A lot of ideas sound really good but don’t play out as we might theoretically expect. This recurring theme applies to many disciplines but is particularly important in finance where the direct consequence is making money (e.g. second paragraphs here and here). Today, I want to focus this consideration on the Noise Test.

The Noise Test may be implemented as part of the trading system development process. The idea is that most overfit strategies are fit to noise (see second paragraph here). In order to screen for this, change the noise and retest the strategy. If the strategy still performs well then we can be more confident it is fit to actual signal.

One system development platform offers a Noise Test that works in the following way. For any underlying price series, a user-defined percentage of opens, highs, lows, and closes are varied up to another user-defined percentage maximum. The prices are recomputed some user-defined number of times and the strategy is re-run on these simulated price series. Original backtested performance is overlaid on the simulated performance. If the strategy is fit to noise then performance will degrade.

The software developers offer some examples as part of the training videos. This is supposedly a good result:

NoiseTest1(6-7-20)

Note how concentrated the simulated equity curves are around the original backtest (bold blue line). Note also how the original backtest is centered within the simulated equity curves. In theory, both bode well for future performance.

Here is another good result:

NoiseTest2(6-7-20)

The simulated curves are more spread out, which translates to less confidence the strategy is actually fit to signal rather than overfit to noise. However, the outlier with windfall profits (on top) suggests a possibility that modulating noise can actually result in significantly better performance. The developers say this is a win and therefore a good result for the Noise Test.

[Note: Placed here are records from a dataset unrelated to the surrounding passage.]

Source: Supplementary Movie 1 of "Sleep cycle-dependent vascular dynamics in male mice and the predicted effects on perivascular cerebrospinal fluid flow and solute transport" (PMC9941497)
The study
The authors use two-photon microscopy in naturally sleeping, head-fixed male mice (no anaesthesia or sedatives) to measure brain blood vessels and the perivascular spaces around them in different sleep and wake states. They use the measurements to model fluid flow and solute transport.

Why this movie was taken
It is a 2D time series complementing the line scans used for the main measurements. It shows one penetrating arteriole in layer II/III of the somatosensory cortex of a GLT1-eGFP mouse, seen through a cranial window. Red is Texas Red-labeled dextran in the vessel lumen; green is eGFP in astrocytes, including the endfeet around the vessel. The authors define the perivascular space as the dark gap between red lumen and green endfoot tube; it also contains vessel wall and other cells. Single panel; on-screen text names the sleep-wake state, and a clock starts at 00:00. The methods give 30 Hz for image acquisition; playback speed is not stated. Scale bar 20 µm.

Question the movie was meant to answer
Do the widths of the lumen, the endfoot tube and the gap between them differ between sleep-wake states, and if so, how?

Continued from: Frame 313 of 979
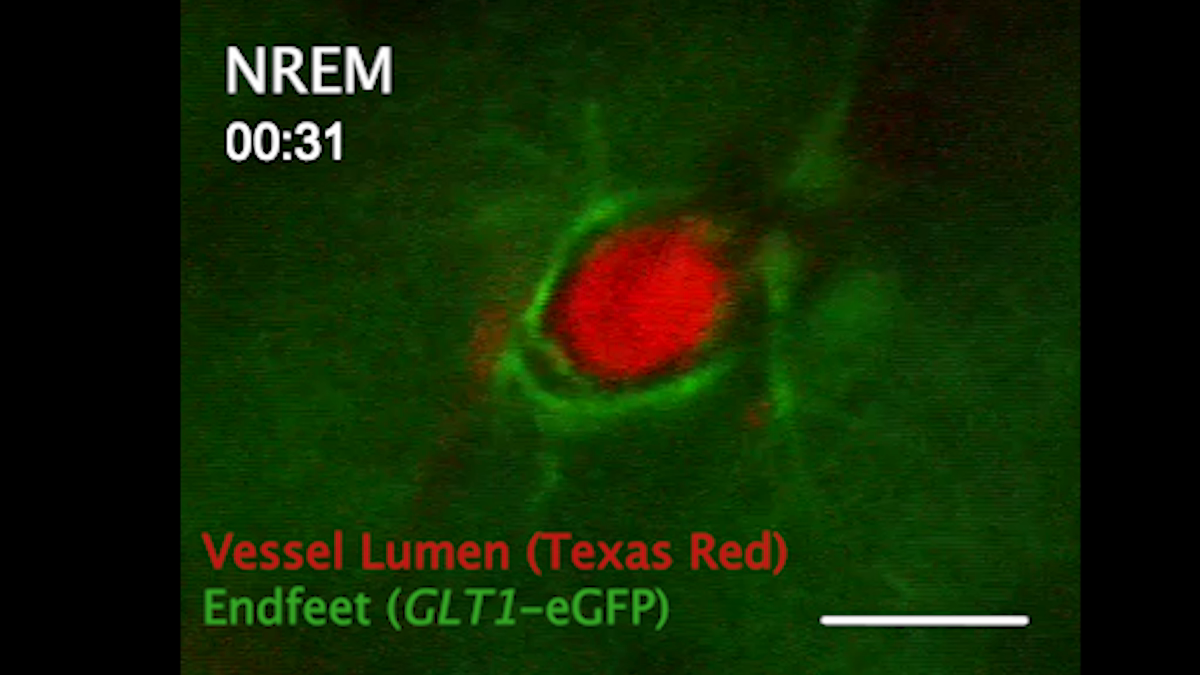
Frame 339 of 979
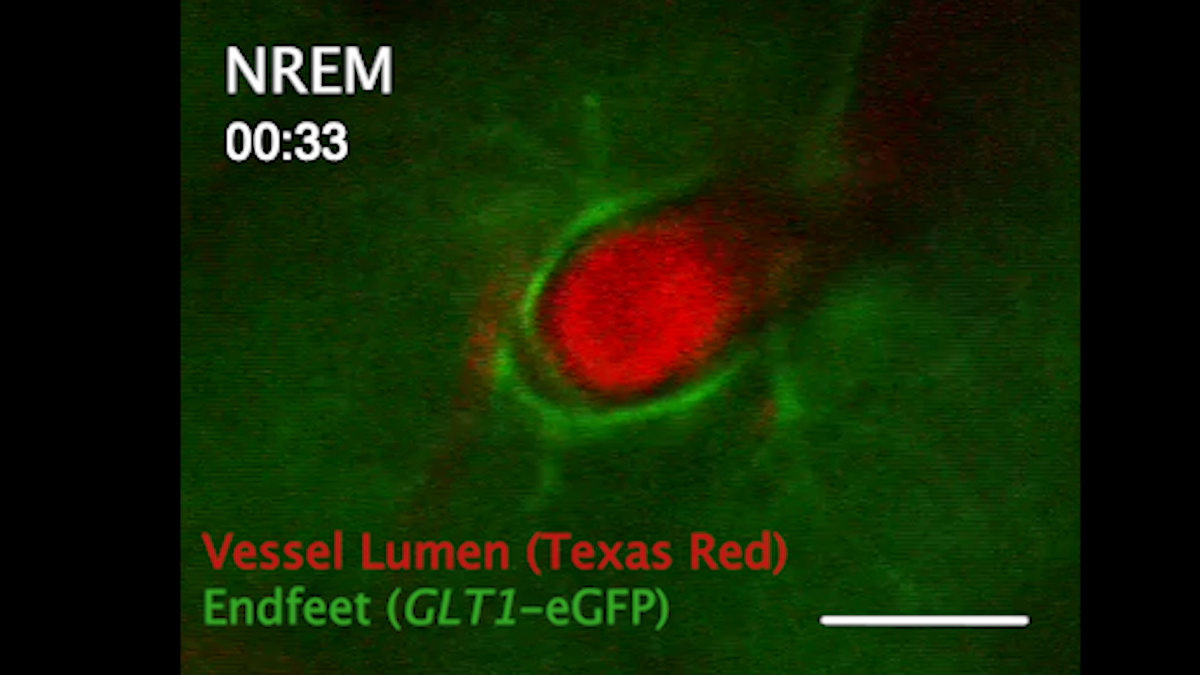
The arteriole is starting to dilate again in NREM, this time over about two seconds, a pace that fits relaxing smooth muscle. After remaining narrow at 31–32 s, the dextran-filled lumen widens on both axes: the short axis from about 13 to 14.5 µm and the long axis from about 16 to 17.5 µm, with one brief dip at 33 s.

Depth shifts may still contribute, because the process opposite the well-defined flank fades and sharpens while dim dextran flickers along the slanting stretch. Yet the short axis stays wider than at 32 s when that process partly returns at 33 s, so focus alone does not explain the change well.

The endfeet below move outward by about 0.3–0.5 µm and those on the well-defined flank by about 0.5 µm, less than the lumen edge on either side. The gap therefore narrows by roughly 0.4 µm on the flank and 0.7 µm directly below. The response is the familiar mixture of a squeezed gap and a tube that gives way.

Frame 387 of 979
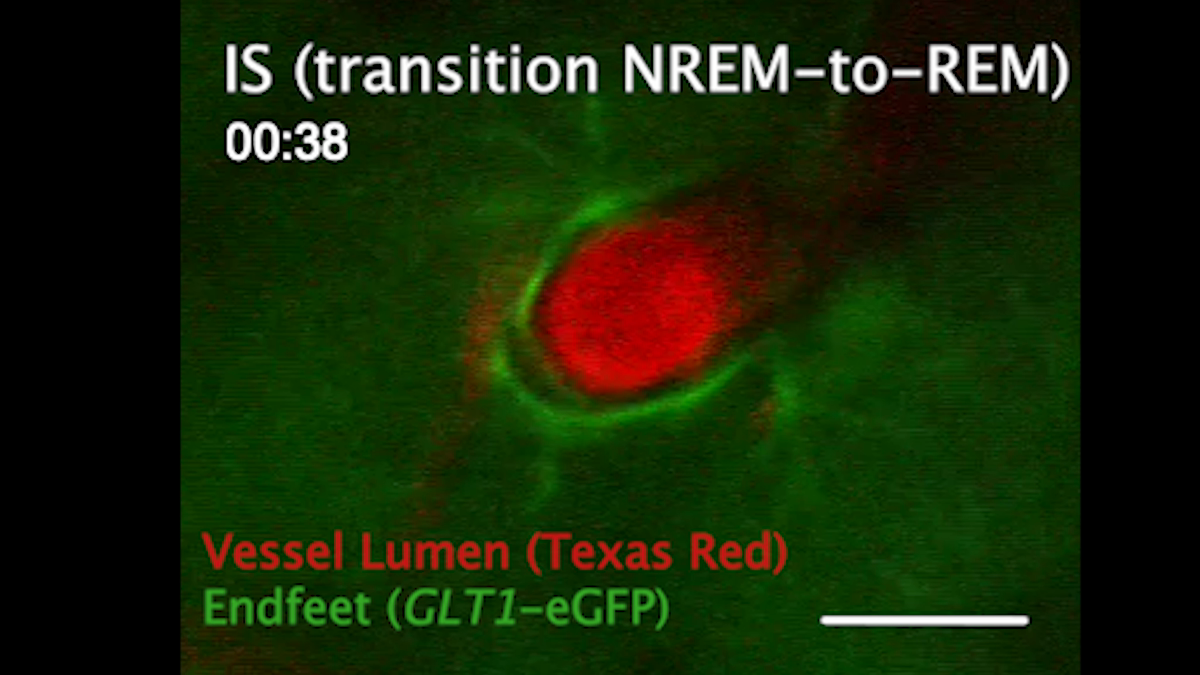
The arteriole goes on dilating through the last five seconds of NREM and enters the intermediate state (IS), the passage toward REM, without an abrupt change. Apart from a slight dip at about 35 s, the short axis of the dextran-filled lumen climbs from about 14.4 to 15.3 µm, to the top of its earlier NREM range. This steadier rise suggests that smooth muscle is relaxing with less re-contraction than before. The label has only just changed, so it cannot yet be tied to a vascular response.

By the end, the endfoot on the well-defined flank lies about 0.4 µm farther out and the lumen edge slightly more, so the gap there narrows only a little, to about 1.8 µm. The endfeet below shift outward by about 0.2 µm. The process opposite sharpens at about 35 s and then fades, so a depth shift could still account for some of this.

In other work, noradrenaline begins to fall about 40 s before REM (PMC9099715), and arterioles then dilate slowly over tens of seconds in REM (PMC7758068). If that holds here, the lumen should gradually exceed its NREM range.

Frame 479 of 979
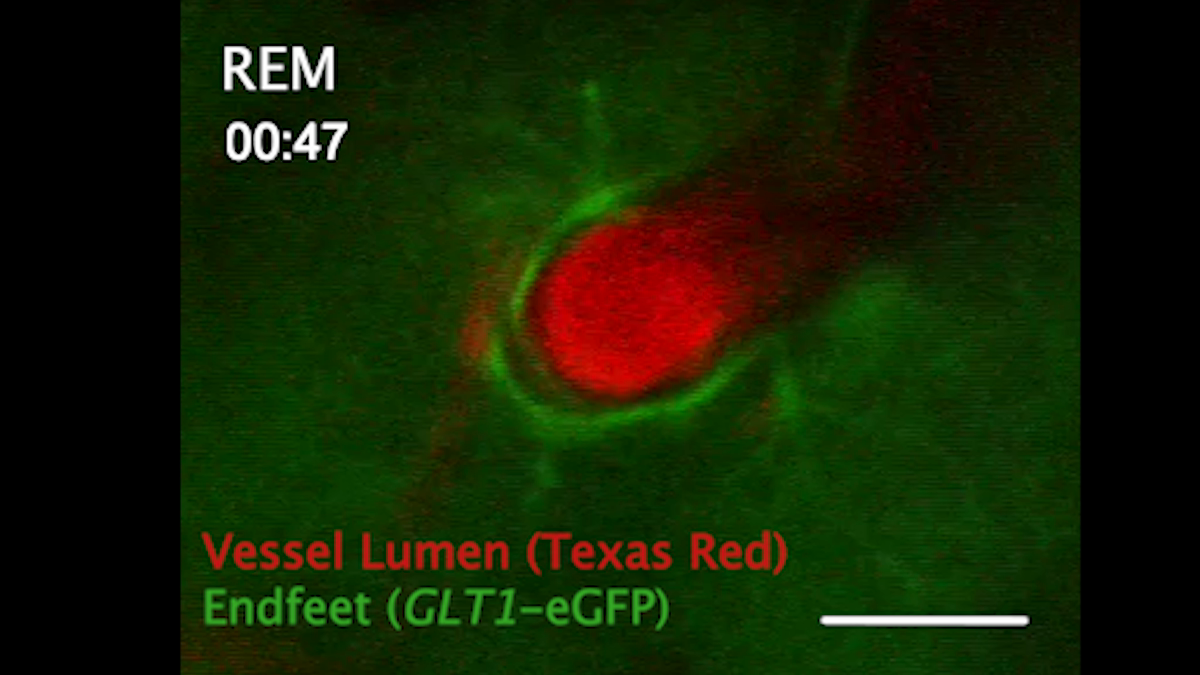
The arteriole dilates gradually through about nine seconds of the intermediate state and, by the first moment labelled REM, slightly exceeds its NREM range. The short axis of the dextran-filled lumen climbs from about 15.3 to 16.2 µm, against NREM peaks of about 15.5, and its profile area grows by about a tenth. The few-second swings of NREM shrink to about 0.5 µm, which suggests that smooth muscle relaxation is becoming more sustained. Declining noradrenaline could explain that, but it is not measured here.

The endfoot tube widens with the lumen by nearly 1 µm along this axis. On the well-defined flank the endfoot and the lumen edge move outward together by about 0.7–0.9 µm, so the gap stays thin at about 1.7 µm, and the endfeet below shift by only 0.1–0.3 µm. Part of this one-sidedness is a slow drift of the whole tissue toward that flank, about 0.3 µm over the interval; the widening of the tube is not, since drift cannot separate opposite borders.

The process opposite fades further and dim dextran spreads along the slanting stretch. That stretch may be dilating too, although a depth shift could look similar.

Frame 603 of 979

Statistically speaking, I challenge this for two reasons. First, we have no idea whether this strategy is profitable going forward. Second, without a larger sample size I don’t know what to think about the profitable outlier. The Noise Test may be run on 10,000 different strategies without ever seeing this again. I can never draw meaningful conclusions from pure randomness.

The developers deem this a poor result of the Noise Test:

NoiseTest3(6-7-20)

All simulated equity curves fare much worse than the original backtest, which suggests the original performance was fluke.